Monday, 9/21/2020: Having decided to get down to the task of making more/better face coverings for Hunky Husband and me, I was disgusted with myself for having forgotten my lack of elastic for the ear pieces. Gah! I bought three yards of silk for the double inner layer of fabric, but failed to order the elastic. In case there is someone who missed the announcement: Walmart is trying to compete with Amazon as a "go to" online merchandise ordering website. However, there are items for which they have taken time to establish ordering capability. Such was the case with the elastic. It has, since, become available and I have ordered several yards of white and several of black. It is to be delivered during the first week ofOctober. [Added note: The wild bird seed that was ordered at the same time was delivered on the 22nd.]
I still seek a source of two types of light bulbs - and - sanitizing hand wipes.
Tuesday, 9/22/2020: The Wild Turkeys and I are having a contest. They try to see how much of the mulch around our new trees in back they can remove, and how quickly, while I attempt to rake the mulch back into place during my daily outdoor chores. The photo, below, was taken in July; but, it shows some of the turkeys and points out the mulch that they love to scatter.
Wednesday, 9/23/2020: As I stepped outside to gather in this morning's newspaper, there were a couple of bat-like flyers tumbling over our front yard. I could not imagine that we had bats as large as these two appeared to be and, by the time I had taken another step, I realized that there were a number of these tumbling flyers. Aha! It is September. The Common Nighthawks are migrating south with their more-or-less wheeling movement.

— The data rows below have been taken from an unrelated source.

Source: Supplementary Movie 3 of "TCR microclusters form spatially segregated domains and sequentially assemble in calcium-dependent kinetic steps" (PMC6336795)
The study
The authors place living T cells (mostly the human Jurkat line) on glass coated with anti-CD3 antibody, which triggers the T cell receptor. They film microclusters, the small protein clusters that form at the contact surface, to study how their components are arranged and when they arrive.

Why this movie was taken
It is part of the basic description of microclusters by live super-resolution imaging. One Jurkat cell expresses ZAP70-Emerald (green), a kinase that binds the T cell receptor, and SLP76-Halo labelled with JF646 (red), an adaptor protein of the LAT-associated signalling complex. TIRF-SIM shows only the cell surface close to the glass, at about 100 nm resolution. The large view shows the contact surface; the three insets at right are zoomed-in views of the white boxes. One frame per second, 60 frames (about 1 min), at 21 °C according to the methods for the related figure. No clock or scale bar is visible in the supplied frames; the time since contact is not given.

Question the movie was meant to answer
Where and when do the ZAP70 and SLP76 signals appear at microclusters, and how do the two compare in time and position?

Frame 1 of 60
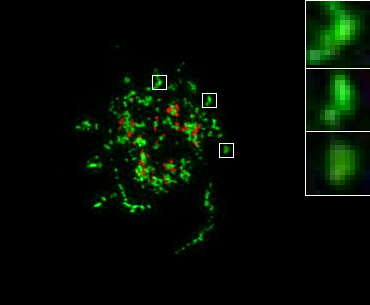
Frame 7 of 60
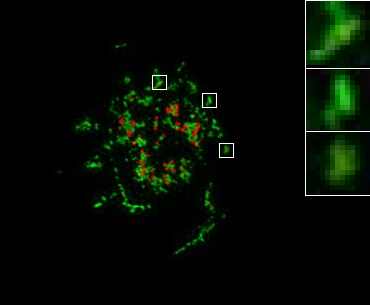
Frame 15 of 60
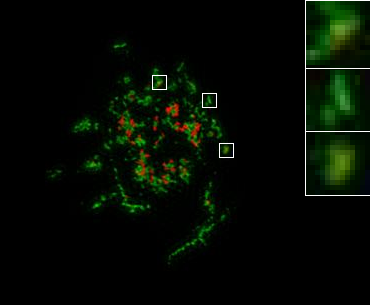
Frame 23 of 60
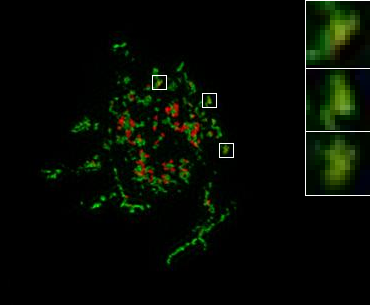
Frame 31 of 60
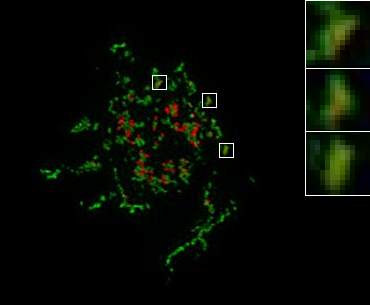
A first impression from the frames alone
SLP76 recruitment proceeds outward along one ZAP70 line, so the lag seems to grow with distance from the cell body. Seen: the proximal end and the middle stretch both carry ZAP70 at frame 1. A bead at the proximal end gains SLP76 by about frame 15. The middle stretch gains it from about frame 33 and levels off near frames 53-55. The tip and side branch remain mostly ZAP70 at frame 60. Inference: if activated receptor alone set the delay, sites with ZAP70 at frame 1 would not need to fire in this order. Supply of LAT, Gads-SLP76 or an activating signal may be limited by distance along a thin extension, or one cluster may prime the next. The plain alternative is an age gradient laid down before filming, since the contact time of each bead is unknown.

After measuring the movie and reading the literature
Outward order partly follows cluster age
Along one beaded line at the edge of one T cell, the second signalling protein tends to arrive first where the first protein arrived first, but many beads old enough to have recruited it had not, and a slowing with distance from the cell body was not shown.

The test this idea needs, delay against distance in many clusters of known age, cannot be run: of 31 edge beads born in view only 2 gained SLP76. What follows comes from one line in one cell.

As a T cell settles on an activating surface its new contacts gather ZAP70 first and SLP76 later. The first reader saw SLP76 move outward along a beaded line and suggested that distance lengthens the delay. The broad picture is there: the proximal bead gains SLP76 at about frame 7, the middle mostly at frames 35-48, and the outer 13 bins and outer side branch not by frame 60.

It is not a smooth march. Among the 15 of 31 bins that fire, onset does not follow distance (Spearman 0.21, P = 0.44), the bin nearest the body fires at frame 55, and silent gaps lie inside firing regions.

Nor did the sites start equal. ZAP70 was at plateau proximally at frame 1, at 12-43% in bins 60-80, and reached the tip only at frames 31-44. ZAP70 timing orders firing slightly better than path distance (0.87 against 0.83). One bead far from the body had a 27.3 s lag, close to the paper's ZAP70-SLP76 mean.

Age is not the whole story. Eleven of 16 bins aged 37-53 s were still silent, when a 28 s mean lag would have most of them positive. In age-matched pairs the farther bin was slower in 16 of 24 by path but 14 of 25 by straight distance, which neither shows nor excludes a distance effect. Cell-wide, 1 of 12 near and 1 of 6 far beads fired, again too few. In Movie 4 two satellite spots recruited GRB2 as promptly as the main body, but that is another adaptor at an earlier stage.

I favour an age gradient with strong bead-to-bead variation (about 65%); supply along the line (about 12%) and priming (about 8%) are unsupported but not excluded, and hidden weak SLP76 is a real alternative for the silent beads (about 15%). The cause is untested. The paper already reports the delay, its scatter (Fig. 3e) and the older-centre argument for this very movie. A delayed, often failing LAT step is published for single receptors (PMC9718779). Little is left as new: an unsecured count of silent beads in one cell.

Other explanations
1. Distance-limited supply along the line: about 12%. For: 16 of 24 age-matched pairs by path, and the silent older bins at path 68-96 lie beyond the firing ones. Against: the outlying 27.3 s bead (n = 1); 14 of 25 by straight distance; cell-wide, 1 of 12 beads within 30 px of the footprint fired and 1 of 6 beyond it (thresholds 8-12), too few to exclude an effect; movie 4 satellites (n = 2, other adaptor).
2. Neighbour-to-neighbour priming: about 8%. For: the firing region is patchy but mostly inside the silent one. Against: beads fire beyond silent gaps.
3. Detection limit, display scaling or compression hiding weak SLP76: about 15% as the main reason for the silent beads. Sign-flip false positives 0 of 18 at thresholds of 6 or more, 1 at 5, 3 at 4; false negatives could not be measured.
4. Bleaching: interior ZAP70 falls 33 to 14 while SLP76 goes 8 to 10. It reddens beads and biases ZAP70 half-rise early; it cannot create red.
5. Whole-image drift: too small. Local focus change not tested.

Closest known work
Nearest: PMC6336795 (source, opened): same proteins, same lag, same older-centre/newer-edge argument; differs in not measuring order along a line or silent clusters.
PMC9718779 (opened, passages): single pMHC:TCR events; LAT condenses after a mean 23 s delay, many events fail, maximum probability about 0.25. Same: delayed and probabilistic. Differs: primary mouse T cells on bilayers, LAT not SLP76.
PMC5964120 (opened, passages): surface LAT clusters precede vesicle delivery; no distance-dependent SLP76 lag in what I read.
PMC12936205, PMC12071625: search abstracts only.
Left as new: only a one-cell count of silent edge beads, not secured.

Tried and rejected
Raw red channel (green leak). Direct regression of lag on distance (2 of 31 peripheral born beads fired), replaced by censored concordance and age-matched pairs. Movie 2 LAT excess (too short, uneven background). Movie 4 colours do not match the legend; ZAP70 = red and GRB2 = blue is inferred from order of rise, with possible calcium-dye leak into blue. Movie 5 pair (77,80) at frame 3 and (53,84) at 43: dropped as evidence against distance, because the second spot's TCR was much dimmer at frame 1 (15 against 53). My first claims that the distance effect almost vanishes and that age explains the tip were too strong: age fits only the youngest tip bins.

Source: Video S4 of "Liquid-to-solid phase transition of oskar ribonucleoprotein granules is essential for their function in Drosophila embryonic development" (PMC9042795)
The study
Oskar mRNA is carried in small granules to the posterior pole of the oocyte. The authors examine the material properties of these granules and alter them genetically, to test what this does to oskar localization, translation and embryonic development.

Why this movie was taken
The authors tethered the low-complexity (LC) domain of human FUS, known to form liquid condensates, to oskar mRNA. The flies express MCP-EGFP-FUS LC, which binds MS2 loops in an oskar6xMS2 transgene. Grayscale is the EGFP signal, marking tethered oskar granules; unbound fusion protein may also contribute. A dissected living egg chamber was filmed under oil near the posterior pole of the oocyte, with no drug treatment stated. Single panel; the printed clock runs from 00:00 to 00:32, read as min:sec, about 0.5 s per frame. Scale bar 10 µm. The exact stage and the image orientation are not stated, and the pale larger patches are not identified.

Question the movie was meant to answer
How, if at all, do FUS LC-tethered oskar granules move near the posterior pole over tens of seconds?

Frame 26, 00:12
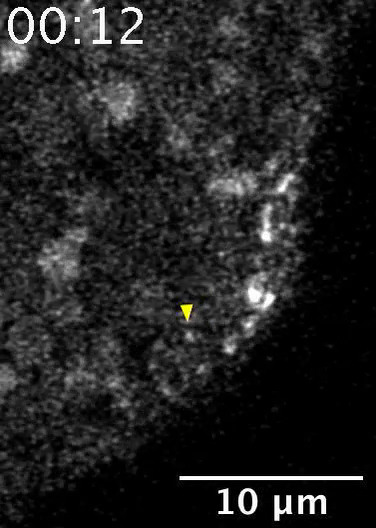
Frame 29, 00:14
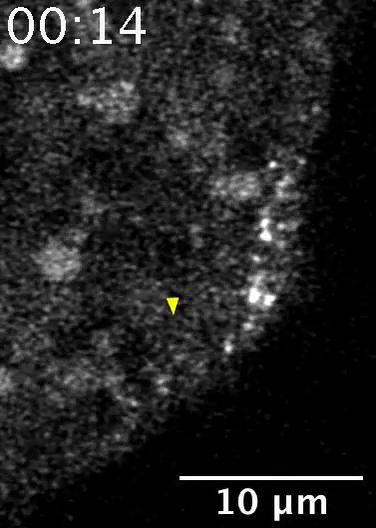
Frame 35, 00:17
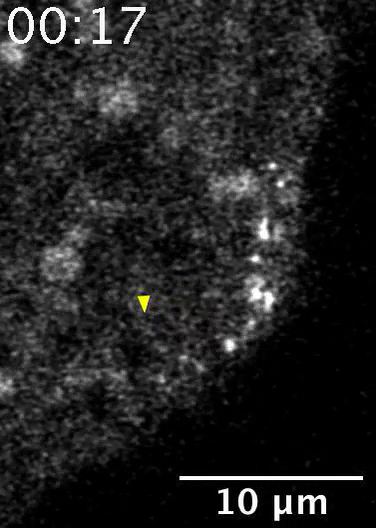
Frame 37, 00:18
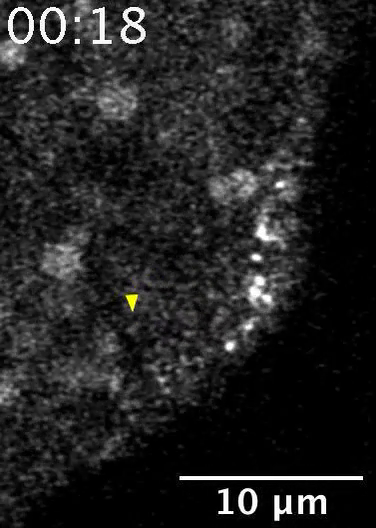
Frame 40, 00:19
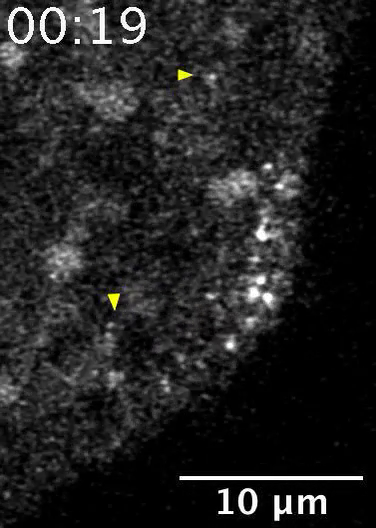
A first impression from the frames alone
A granule at the band's edge leaves and runs inward on a nearly straight line. Frames: one of two granules that had jittered in place shifts inward from about 11 s. It is seen again at 14.5–16.5 s and faintly at 19.5–20 s, all nearly on one line several micrometres long, with at least one pause, while its cortical neighbour stays put. Inference: positions that stay collinear across the gaps suggest a single filament track. That makes this the best candidate in the movie for a locally retained granule being picked up by a motor, rather than one already in transit. Known from other work: kinesin-1 can remove oskar from the cortex and myosin-V opposes it. Whether FUS LC tips that balance is not testable here. Identity across the gaps rests on the authors' arrowhead.

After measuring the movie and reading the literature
A parked oskar granule is carried off inward
In one movie, one oskar RNA granule that had jittered in place near the back end of a fly egg cell for about 12 seconds very probably then travelled about 5.6 micrometres inward in two nearly constant-speed runs with a one-second stop, while a neighbour stayed put.

One granule, in one movie, does what the first reader described. It stays within about 0.3 µm for 23 frames, starts inward at frames 24-25, and leaves an empty place. The kymograph shows residence, a faint run, a bright one-second stop and a second run: 0.64 and 0.81 µm/s, 5.6 µm net. Both legs beat every random chain tested. The neighbour stays visible and nearly still.

Three things speak against the stronger reading. First, in frames 28-30 alone the signal is no better than chance, and the granule reappears 0.5 µm to one side. Identity therefore rests on the emptied origin, the timing, the otherwise empty neighbourhood and matching brightness at the stop; I put it at 85%. Second, the granule was 2.6 µm inside the edge and looser than its neighbour, so it was not shown to be held at the cortex. Third, it was the only one of 17 bright residents seen to leave on such a run; a second candidate only drifted. No other opened movie repeats it (0 of 3, none a fair control).

What is seen is directed movement after a pause. What is untested is the filament, the motor, any anchor, and any effect of FUS LC. Microtubule transport is the natural explanation from earlier drug experiments, but straightness does not prove one filament, and resumption after a simple pause on a track explains the event as well as release from an anchor.

The source paper narrows the novelty. It states that FUS LC-tethered granules make directed runs, and arrows this one in the video, though Figure S7C plots three others. It also reports that large FUS LC condensates are loosely anchored and detach, in nearly all stage 10b egg chambers in Figure S8D against none of 8 in the 2xEGFP control. Its genotype is labelled as lacking the anchoring function in Figure 7C. Weak retention under FUS LC is thus already their result, at a later stage and larger scale.

The nearest earlier paper I opened, PMC2585615, found fast runs in all directions, as frequent near the posterior pole as elsewhere. Kinesin-1 removal opposed by myosin-V is established at population level, and posterior unbinding has been estimated. What remains is one resolved parked-then-leaving example: a small addition of a known kind.

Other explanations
1. Two granules: the first leaves the plane at f28, another enters at f30-31. About 15%. For: chance-level signal in f28-30, lateral offset. Against: otherwise empty neighbourhood, matched position along the path and matched brightness.
2. No anchoring: a transported granule paused on its track for at least 12 s and resumed. Not excluded; about 55% as the reading of the parked phase. For: position 2.6 µm inside the edge, loose before leaving, a second pause mid-run, run B parking for about 2 s, anchoring-deficient genotype. Against: nothing decisive; residence began before the movie.
3. Cytoplasmic flow or drift: under 3%.
4. Noise chain selected by the arrowhead: under 3% for the run as a whole; arrowhead pixels masked, both legs beat all nulls.
5. Split-off daughter: about 5%; dim in motion is for it, but the origin empties and the stop is at full brightness.

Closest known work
Nearest: PMC2585615 (opened, passages): oskMS2/GFP-Stau particles run on microtubules in all directions at up to 1 µm/s, as often near the posterior pole as elsewhere; 13% move actively in any 5 s. It already covers an inward run near the pole. Left as new: one resolved parked-then-leaving sequence with a still neighbour, in a FUS LC background.
PMC9042795 itself: FUS LC condensates detach at stage 10b. Differs: large condensates, later, no single-granule run.
PMC7112953 (opened, passages): kinesin-1 removes oskar/Staufen from cortex, myosin-V anchors it; population-level. No single departure in passages read.
PMC13692671 (opened, passages; preprint): ensemble Staufen posterior unbinding about 0.24 per min.
PMC3823658 and PMC10948360, opened, passages: dynein and kinesin-1 on oskar; bear on which motor.
PMC5286366, PMC10484445, PMC2705681, PMC10202831: search listing only.

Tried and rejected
Noise chain for the whole run (but the f28-30 gap alone is NOT above chance). My first early-run score of 4.54 included the bright parked frames and was compared with no matching null; replaced by the f26-31 test. Drift, bleaching. Arrowhead artefact (masked). Second lost resident at (269,156): tracked, it only drifted. S7C as plotting this run: rejected. Searches for a published single-granule departure found none; an abstract-level search cannot rule one out.

As happened, it was early enough that it was nearly dark outside, and it was foggy; thus, the birds were flying a bit lower than normally they would have been observed to do. Their tumbling flight was to catch insects around the street light that is near our yard, fueling their long flight to South America. I did not/could not have captured their aerobatic flight; but, YouTube came to my rescue. I recommend full screen for viewing this video (under 2 minutes).
Several times since moving into this house, I've observed migrations of nighthawks - following the same track each year as far as I can tell. Otherwise, seeing nighthawks in our little town is so rare that I cannot, reliably, recall any instances. I do recall (1940s and early 1950s) watching nighthawks dart about in the even smaller town in which my great-grandparents lived. They lived on a relatively busy street, across from a small hotel. As I recall, some of the nighthawks nested atop that hotel - on its flat roof. Their in-flight squawks are unmistakable.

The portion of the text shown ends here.